By Rachael Myers Lowe
(December 20, 2004) - Timing is critical. That"s the conclusion of researchers investigating cancer therapies that combine radiation with drugs that limit a tumor"s ability to grow new blood vessels.
Despite promising tests in laboratory animals, anti-angiogenesis drugs have shown mixed results in slowing tumor growth in humans. It"s been necessary to combine such agents with either chemotherapy or radiation to get good anti-tumor results. Dr. Rakesh K. Jain, from the Steele Laboratory for Tumor Biology at Massachusetts General Hospital in Boston, and colleagues, sought to better understand why this is. They have published their findings in the December 20 issue of Cancer Cell.

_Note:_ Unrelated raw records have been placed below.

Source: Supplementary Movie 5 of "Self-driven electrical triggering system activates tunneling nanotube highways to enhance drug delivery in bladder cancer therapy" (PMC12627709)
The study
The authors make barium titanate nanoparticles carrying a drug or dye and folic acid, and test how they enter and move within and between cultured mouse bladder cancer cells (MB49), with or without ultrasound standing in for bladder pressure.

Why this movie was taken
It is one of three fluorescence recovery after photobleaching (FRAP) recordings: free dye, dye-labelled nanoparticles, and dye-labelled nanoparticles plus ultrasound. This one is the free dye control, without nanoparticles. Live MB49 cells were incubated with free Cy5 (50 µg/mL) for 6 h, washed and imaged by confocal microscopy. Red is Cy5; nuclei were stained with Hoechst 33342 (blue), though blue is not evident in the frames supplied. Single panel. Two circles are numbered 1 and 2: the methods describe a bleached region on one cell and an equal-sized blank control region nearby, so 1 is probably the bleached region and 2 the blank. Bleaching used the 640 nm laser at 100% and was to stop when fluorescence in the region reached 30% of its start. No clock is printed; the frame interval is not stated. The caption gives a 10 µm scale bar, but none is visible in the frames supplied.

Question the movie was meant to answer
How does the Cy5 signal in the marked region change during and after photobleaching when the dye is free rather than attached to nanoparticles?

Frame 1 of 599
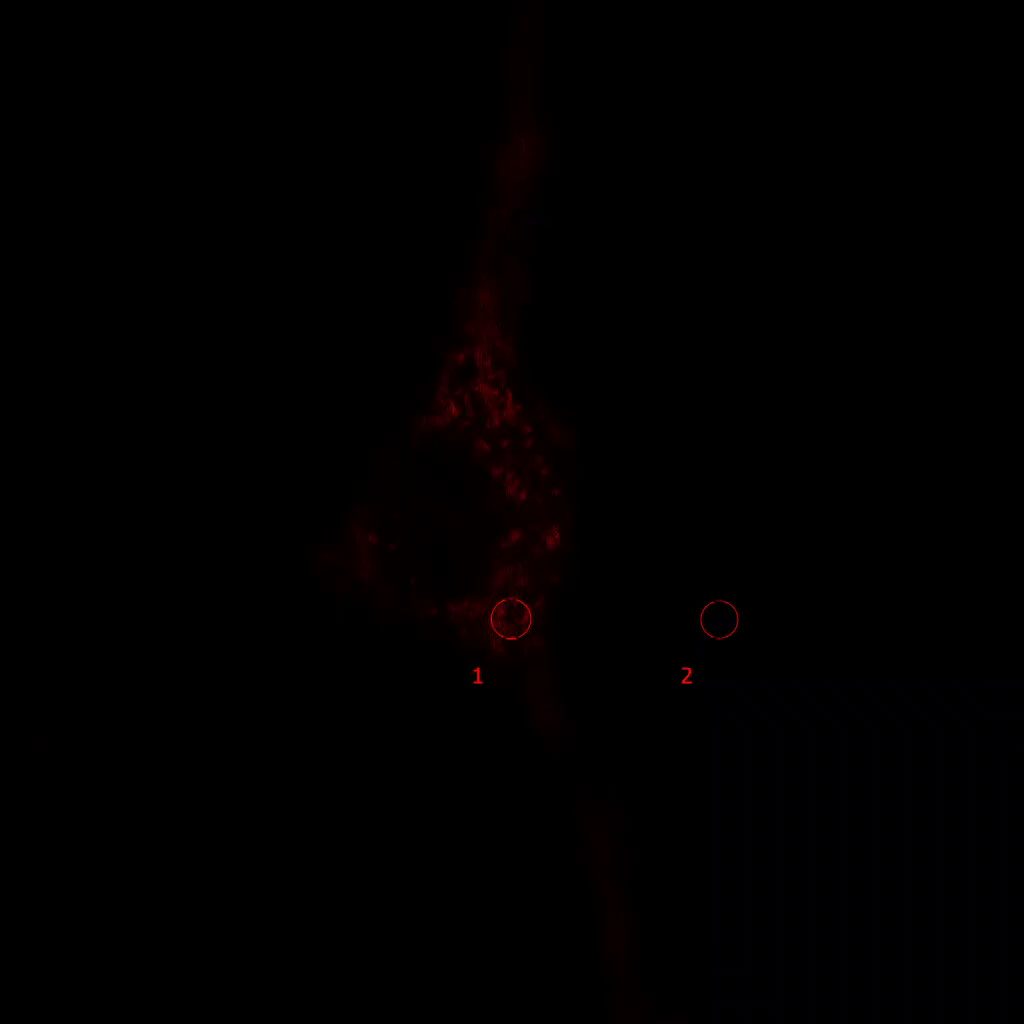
This is a living MB49 bladder cancer cell, spindle-like, with two long thin processes extending from opposite ends of its body. After 6 h with free Cy5, it holds the dye mostly in discrete compartments: spots and short rod-like bodies crowd the cytoplasm around a large dark oval, probably the nucleus, and are densest at the base of one process. Only faint, diffuse signal reaches along the processes.

This pattern argues against dye simply dissolved throughout the cell. The compartments may be endosomes and lysosomes filled by uptake from the medium, or mitochondria, since some positively charged cyanines are drawn in by mitochondrial membrane potential (PMC4303146). No organelle marker separates these options.

The experiment will destroy Cy5 fluorescence in region 1, which lies over granular, dye-bearing cytoplasm near the base of the other process. Bleached dye does not normally regain its fluorescence, so recovery would require unbleached Cy5 to arrive, either by diffusion or inside moving organelles. Dye confined in stationary organelles would return poorly, even without nanoparticles.

Region 1 is almost twice as bright as the cytoplasm just around it, so the cell is in its pre-bleach state here and the marked spot starts with a rich local pool of dye. Region 2 lies outside the cell and shows no evident Cy5, so it can report background but not fading within the cell.

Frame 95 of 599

Tumors need new blood vessels to grow. But while the process of blood vessel growth in normal tissue is orderly, in tumors, it is chaotic and uneven, and the resulting web of new blood vessels has areas of weakness. The delivery of oxygen and nutrients to the tumor is uneven. In the same way, delivery of chemotherapy drugs or cell-damaging radiation induced free-radicals to the tumor is uneven too.
Anti-angiogenic drugs tend to weed out a tumor"s poorly performing blood vessels and, for a short time anyway, direct resources to shoring up growth of stronger blood vessels. After the drug is administered there"s a period of time when a tumor enjoys an improved quality of mature blood vessels better able to deliver oxygen, nutrients, and, paradoxically, anti-tumor therapies to the tumor. This period of time is called the "normalization window."
The window, according to Jain, is not open long. About 8 days after the anti-angiogenic treatment is started, the tumor establishes workarounds to counteract the drugs effects and new blood vessel growth picks up again.
This window of normalization is the window of opportunity for attacking a tumor most effectively with radiation, Jain believes even though his work dealt exclusively with radiation ant-cancer therapy, the principal should hold true for chemotherapy too.
Studying the process in mice, Jain and colleagues found that when radiotherapy was administered four days after the beginning of anti-angiogenic treatment, tumor growth was slowed considerably.
What we discovered in this paper is that this duration is not infinite, its finite, Jain told cancerpage.com It starts on day two after treatment with anti-angiogenic therapy begins and it goes back after about day eight so you have about five to six days.
Jain says his groups work suggests patients could benefit from a regimen that included pre-treatment with anti-angiogenic therapy two days before radiotherapy. But he cautions, clinical trials must be conducted to test the theory before hed recommend this treatment for patients.
Jain says he expects to begin a trial in humans the second half of 2005.